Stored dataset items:
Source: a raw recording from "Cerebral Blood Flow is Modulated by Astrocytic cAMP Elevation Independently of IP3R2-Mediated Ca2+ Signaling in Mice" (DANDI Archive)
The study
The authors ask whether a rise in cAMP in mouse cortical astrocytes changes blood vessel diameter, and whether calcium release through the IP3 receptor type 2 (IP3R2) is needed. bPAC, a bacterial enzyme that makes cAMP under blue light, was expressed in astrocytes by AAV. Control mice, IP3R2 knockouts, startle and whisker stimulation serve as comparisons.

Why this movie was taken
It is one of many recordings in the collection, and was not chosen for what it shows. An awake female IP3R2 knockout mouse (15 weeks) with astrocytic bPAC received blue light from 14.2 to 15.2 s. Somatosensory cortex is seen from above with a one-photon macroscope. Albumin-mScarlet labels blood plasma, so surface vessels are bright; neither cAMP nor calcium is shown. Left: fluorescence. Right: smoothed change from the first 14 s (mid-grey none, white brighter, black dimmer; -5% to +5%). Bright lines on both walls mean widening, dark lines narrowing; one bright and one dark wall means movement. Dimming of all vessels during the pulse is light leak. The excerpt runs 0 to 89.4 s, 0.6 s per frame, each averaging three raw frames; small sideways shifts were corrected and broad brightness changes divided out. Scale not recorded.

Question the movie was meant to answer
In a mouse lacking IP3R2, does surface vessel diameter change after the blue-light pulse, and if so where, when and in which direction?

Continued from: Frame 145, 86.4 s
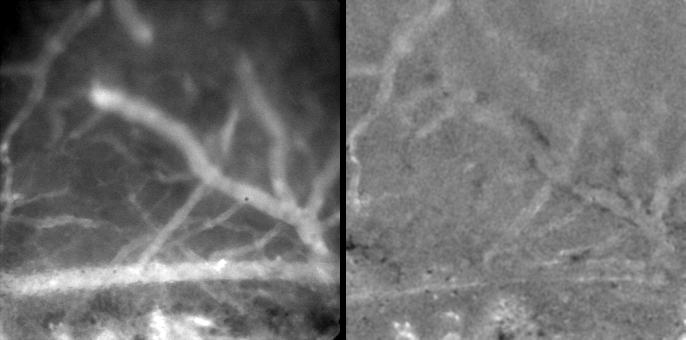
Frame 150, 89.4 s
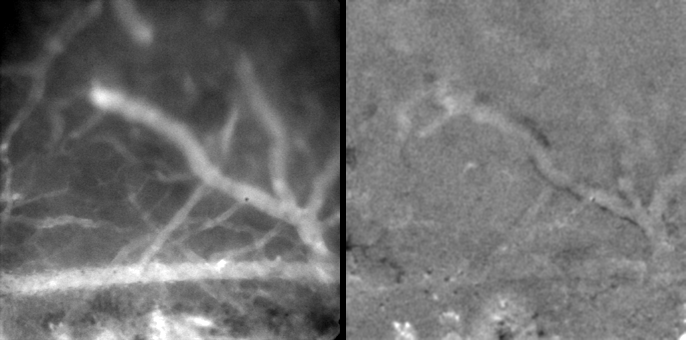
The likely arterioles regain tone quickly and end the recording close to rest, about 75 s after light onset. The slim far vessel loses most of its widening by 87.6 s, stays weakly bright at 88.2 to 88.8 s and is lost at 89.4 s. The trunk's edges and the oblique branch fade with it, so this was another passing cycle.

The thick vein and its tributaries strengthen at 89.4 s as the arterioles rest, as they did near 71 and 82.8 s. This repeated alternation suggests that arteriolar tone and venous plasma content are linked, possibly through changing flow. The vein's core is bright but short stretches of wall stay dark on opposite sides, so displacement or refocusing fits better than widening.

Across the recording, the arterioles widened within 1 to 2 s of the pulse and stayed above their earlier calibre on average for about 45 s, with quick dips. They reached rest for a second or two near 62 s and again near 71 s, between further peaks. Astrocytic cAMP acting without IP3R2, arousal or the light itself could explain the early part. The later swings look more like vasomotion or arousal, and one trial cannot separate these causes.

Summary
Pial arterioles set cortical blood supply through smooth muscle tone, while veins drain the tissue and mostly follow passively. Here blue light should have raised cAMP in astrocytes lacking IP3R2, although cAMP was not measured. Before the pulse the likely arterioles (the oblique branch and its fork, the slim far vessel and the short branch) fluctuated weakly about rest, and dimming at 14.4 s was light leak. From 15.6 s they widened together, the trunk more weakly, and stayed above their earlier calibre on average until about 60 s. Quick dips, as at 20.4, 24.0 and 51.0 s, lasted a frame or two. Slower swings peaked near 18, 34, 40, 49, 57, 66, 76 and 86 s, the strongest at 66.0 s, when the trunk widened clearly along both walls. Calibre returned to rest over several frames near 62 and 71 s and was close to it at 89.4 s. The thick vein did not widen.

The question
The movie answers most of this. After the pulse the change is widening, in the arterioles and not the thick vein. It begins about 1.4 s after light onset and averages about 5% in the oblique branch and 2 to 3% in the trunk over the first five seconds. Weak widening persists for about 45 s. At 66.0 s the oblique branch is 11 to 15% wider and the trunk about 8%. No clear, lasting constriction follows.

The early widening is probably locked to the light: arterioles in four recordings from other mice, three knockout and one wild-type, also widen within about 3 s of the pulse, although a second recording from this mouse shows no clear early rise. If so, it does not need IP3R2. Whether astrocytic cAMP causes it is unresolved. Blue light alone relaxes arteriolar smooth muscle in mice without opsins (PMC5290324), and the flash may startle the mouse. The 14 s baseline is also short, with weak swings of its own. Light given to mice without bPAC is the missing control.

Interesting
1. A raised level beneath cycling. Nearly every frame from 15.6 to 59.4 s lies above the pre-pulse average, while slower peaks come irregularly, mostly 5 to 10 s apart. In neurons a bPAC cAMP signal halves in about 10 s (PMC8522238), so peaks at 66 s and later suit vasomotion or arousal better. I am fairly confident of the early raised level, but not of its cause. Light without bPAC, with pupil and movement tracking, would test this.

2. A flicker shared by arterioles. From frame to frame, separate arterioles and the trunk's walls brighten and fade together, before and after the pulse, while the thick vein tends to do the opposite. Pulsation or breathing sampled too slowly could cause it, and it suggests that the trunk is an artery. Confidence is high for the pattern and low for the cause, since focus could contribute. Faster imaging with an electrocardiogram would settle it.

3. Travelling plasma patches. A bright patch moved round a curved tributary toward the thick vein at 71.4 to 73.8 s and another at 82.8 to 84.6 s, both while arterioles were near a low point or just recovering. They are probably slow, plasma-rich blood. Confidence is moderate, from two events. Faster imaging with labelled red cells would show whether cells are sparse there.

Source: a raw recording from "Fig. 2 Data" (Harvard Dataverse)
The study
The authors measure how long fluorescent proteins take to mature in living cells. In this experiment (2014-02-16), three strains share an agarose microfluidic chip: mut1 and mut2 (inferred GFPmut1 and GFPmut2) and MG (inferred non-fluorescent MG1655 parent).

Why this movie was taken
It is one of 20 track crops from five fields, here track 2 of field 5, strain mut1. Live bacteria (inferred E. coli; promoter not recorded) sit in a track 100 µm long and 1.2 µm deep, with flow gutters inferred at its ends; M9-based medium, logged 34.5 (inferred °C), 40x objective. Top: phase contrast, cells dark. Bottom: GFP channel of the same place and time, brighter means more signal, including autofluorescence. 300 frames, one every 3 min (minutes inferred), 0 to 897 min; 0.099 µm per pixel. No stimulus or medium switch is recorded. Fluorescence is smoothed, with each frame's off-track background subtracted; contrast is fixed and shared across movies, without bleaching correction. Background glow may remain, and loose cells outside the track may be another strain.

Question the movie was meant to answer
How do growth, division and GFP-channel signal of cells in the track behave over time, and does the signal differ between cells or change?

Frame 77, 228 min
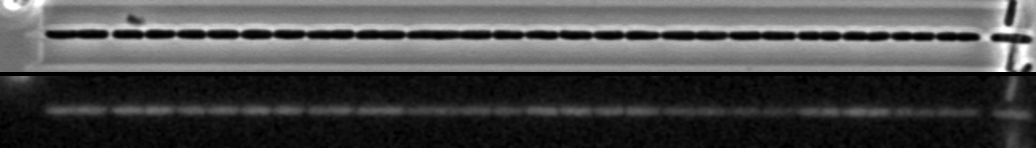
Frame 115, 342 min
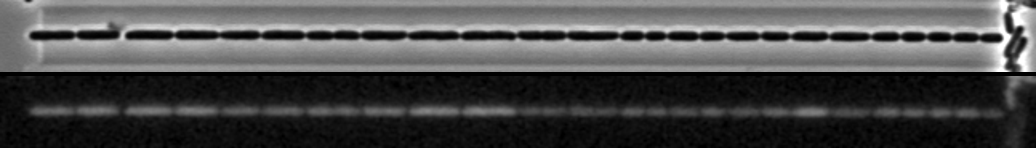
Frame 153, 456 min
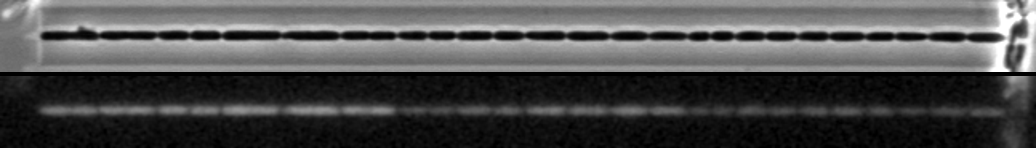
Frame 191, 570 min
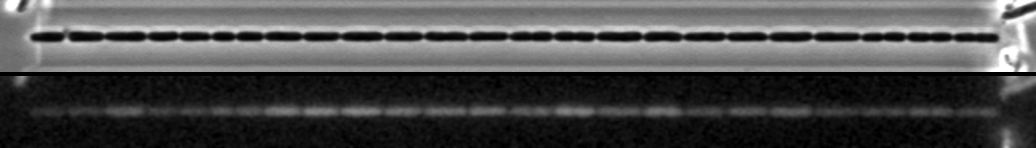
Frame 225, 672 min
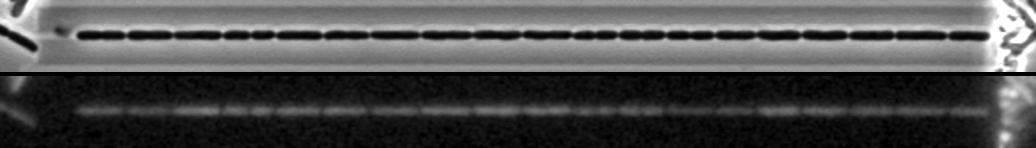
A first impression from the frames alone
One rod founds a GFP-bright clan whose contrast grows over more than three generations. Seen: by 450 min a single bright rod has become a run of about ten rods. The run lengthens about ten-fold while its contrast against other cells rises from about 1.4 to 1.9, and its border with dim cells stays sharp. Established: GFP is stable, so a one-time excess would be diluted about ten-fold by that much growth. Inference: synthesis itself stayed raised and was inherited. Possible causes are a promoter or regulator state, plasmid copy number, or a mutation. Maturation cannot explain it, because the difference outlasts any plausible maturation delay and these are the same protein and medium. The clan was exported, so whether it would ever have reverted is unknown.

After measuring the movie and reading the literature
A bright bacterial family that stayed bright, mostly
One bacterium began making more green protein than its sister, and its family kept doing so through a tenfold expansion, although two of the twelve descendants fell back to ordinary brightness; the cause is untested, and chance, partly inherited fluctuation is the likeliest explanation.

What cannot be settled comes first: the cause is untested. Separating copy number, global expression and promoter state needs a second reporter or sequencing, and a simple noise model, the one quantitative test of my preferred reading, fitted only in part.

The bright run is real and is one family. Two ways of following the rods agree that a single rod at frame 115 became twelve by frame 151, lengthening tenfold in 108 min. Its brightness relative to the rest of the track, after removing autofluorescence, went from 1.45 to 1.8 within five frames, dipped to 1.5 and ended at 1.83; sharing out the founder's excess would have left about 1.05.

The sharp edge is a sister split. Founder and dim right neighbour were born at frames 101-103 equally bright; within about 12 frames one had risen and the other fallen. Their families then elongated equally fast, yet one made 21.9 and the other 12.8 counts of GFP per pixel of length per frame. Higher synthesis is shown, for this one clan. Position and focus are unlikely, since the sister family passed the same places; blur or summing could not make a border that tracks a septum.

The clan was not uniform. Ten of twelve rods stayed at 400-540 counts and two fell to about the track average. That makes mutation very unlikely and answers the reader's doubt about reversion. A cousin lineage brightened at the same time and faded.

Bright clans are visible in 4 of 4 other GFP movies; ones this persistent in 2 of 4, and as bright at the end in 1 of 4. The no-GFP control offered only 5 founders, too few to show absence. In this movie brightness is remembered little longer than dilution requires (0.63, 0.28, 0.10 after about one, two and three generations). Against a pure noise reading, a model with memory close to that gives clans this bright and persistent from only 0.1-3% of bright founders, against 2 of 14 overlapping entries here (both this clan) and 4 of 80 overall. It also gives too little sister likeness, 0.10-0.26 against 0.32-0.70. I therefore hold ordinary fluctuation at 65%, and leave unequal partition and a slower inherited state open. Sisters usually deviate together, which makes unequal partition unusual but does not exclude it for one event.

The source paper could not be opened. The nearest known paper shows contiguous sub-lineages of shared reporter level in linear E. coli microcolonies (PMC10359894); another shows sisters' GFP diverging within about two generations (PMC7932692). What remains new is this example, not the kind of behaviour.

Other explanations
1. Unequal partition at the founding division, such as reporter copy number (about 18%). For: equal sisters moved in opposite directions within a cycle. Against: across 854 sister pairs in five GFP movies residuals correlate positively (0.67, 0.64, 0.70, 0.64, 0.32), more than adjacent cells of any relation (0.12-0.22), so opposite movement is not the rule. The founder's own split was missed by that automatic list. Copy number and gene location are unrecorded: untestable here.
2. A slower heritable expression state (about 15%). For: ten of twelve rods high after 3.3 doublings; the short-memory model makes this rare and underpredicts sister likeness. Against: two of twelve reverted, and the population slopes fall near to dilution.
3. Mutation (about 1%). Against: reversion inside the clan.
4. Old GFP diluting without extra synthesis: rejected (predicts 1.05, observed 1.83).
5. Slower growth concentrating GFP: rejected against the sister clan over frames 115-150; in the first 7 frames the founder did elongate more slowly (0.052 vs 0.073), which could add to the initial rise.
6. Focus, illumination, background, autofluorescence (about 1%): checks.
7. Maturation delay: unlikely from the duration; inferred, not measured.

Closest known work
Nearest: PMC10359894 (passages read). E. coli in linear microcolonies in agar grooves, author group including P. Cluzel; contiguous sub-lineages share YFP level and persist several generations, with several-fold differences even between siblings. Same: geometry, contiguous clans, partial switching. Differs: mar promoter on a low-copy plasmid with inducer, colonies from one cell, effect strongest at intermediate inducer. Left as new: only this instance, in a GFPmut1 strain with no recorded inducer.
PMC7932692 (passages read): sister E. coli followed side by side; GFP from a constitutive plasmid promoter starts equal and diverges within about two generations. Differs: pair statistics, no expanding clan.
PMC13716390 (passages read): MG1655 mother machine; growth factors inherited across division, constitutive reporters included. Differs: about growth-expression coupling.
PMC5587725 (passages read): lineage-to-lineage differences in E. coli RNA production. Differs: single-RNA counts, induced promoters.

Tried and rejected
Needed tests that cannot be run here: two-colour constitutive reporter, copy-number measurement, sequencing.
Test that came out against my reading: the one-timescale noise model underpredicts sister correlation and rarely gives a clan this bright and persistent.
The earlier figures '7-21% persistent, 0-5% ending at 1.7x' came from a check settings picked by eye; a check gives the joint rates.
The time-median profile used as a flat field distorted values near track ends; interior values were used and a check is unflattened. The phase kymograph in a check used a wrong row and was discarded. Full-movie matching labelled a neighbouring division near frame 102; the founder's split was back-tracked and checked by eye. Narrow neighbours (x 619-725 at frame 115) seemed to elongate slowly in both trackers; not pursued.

EXERCISE REQUIREMENTS:
Look through the records above for the string "channel", then copy every line that has it.

RESULT FOR THIS EXERCISE:
It is one of 20 track crops from five fields, here track 2 of field 5, strain mut1. Live bacteria (inferred E. coli; promoter not recorded) sit in a track 100 µm long and 1.2 µm deep, with flow gutters inferred at its ends; M9-based medium, logged 34.5 (inferred °C), 40x objective. Top: phase contrast, cells dark. Bottom: GFP channel of the same place and time, brighter means more signal, including autofluorescence. 300 frames, one every 3 min (minutes inferred), 0 to 897 min; 0.099 µm per pixel. No stimulus or medium switch is recorded. Fluorescence is smoothed, with each frame's off-track background subtracted; contrast is fixed and shared across movies, without bleaching correction. Background glow may remain, and loose cells outside the track may be another strain.
How do growth, division and GFP-channel signal of cells in the track behave over time, and does the signal differ between cells or change?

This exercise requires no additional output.